While that is well above what investors will find on the S&P 500 or U.S. government debt, even juicier dividend yields can be found on some unique REIT ETFs. Take a look at the PowerShares KBW Premium Yield Equity REIT Portfolio (NYSEArca: KBWY). KBWY follows the KBW Nasdaq Premium Yield Equity REIT Index, which uses a yield-weighted methodology.
KBWY “which is almost seven years old, tracks the KBW Nasdaq Premium Yield Equity REIT Index. That index emphasizes mid- and small-cap high-yield REITs, making KBWY a nice complement to traditional large-cap strategies.

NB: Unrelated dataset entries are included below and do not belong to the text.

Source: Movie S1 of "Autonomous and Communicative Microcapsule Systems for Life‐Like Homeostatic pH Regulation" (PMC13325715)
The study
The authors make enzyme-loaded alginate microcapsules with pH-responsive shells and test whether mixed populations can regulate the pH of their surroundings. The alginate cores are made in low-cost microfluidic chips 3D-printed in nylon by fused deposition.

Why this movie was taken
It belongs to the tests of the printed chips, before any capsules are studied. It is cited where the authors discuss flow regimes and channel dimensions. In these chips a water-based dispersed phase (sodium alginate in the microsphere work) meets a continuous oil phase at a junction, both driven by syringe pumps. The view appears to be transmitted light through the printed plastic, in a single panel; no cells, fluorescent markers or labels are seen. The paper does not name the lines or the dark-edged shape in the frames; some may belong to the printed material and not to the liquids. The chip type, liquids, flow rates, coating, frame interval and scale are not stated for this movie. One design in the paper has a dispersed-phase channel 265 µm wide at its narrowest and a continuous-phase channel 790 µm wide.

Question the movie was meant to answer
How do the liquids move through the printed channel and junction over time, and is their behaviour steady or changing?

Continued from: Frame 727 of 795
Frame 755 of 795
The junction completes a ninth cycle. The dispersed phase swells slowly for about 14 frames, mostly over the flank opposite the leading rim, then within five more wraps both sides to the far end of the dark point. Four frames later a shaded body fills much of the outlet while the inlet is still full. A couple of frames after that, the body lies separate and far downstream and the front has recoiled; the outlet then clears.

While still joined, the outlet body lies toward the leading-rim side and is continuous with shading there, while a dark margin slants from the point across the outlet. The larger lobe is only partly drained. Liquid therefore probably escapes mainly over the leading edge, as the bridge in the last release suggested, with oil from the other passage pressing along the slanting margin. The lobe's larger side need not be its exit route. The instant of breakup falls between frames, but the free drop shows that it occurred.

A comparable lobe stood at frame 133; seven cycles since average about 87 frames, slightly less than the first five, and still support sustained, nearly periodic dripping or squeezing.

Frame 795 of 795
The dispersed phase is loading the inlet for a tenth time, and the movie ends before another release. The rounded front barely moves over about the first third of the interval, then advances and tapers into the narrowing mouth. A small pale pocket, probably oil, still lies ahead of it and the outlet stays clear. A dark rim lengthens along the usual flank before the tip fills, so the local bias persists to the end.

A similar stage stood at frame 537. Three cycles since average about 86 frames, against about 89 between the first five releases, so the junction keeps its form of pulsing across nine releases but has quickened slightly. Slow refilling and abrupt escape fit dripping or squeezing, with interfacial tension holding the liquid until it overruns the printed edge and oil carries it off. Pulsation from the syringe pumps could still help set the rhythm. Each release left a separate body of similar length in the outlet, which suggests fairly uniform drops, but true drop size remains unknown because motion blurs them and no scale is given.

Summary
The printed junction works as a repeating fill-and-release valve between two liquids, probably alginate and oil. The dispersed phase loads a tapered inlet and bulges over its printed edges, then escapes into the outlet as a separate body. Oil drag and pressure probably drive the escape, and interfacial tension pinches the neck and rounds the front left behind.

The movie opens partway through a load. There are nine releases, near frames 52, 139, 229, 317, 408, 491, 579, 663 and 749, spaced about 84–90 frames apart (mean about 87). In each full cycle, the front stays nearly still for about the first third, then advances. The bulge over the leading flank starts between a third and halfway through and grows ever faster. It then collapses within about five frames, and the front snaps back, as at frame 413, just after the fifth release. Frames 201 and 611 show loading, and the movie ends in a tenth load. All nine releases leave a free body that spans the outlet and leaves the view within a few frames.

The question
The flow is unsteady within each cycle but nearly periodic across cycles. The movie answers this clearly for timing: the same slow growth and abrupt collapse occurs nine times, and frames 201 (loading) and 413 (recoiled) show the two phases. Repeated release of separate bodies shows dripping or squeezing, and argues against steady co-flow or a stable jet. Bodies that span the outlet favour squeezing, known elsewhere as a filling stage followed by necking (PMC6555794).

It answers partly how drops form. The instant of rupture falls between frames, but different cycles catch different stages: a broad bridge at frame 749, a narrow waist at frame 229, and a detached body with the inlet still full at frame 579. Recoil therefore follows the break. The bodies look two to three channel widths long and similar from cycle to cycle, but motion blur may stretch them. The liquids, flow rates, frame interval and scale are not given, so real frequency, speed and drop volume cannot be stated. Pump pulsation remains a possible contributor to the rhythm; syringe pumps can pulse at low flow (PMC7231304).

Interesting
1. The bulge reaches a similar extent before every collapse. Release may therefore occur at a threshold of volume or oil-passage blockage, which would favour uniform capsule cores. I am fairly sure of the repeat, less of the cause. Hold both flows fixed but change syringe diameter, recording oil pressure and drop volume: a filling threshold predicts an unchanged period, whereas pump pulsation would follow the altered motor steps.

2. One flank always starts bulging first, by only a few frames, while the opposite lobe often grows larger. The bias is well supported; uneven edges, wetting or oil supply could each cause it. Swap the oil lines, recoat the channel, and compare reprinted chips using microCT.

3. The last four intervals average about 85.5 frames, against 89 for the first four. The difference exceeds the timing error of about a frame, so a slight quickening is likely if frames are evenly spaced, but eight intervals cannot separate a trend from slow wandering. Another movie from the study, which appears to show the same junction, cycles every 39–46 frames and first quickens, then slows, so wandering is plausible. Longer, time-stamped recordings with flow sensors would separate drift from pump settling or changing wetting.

The $356 million KBWY holds 29 stocks, but with a price-to-earnings ratio of over 49, it is richly valued relative to traditional small-cap strategies,” according to InvestorPlace.
Still, KBWY has a trailing 12-month yield of over 7%.
REITs are securities that trade like a stock and invest in real estate directly through property ownership or mortgages. Consequently, revenue are mainly generated through rents or interest on mortgage loans. To qualify for special tax considerations, the asset also distributes the majority of income, about 90% of taxable profits, to investors as dividends.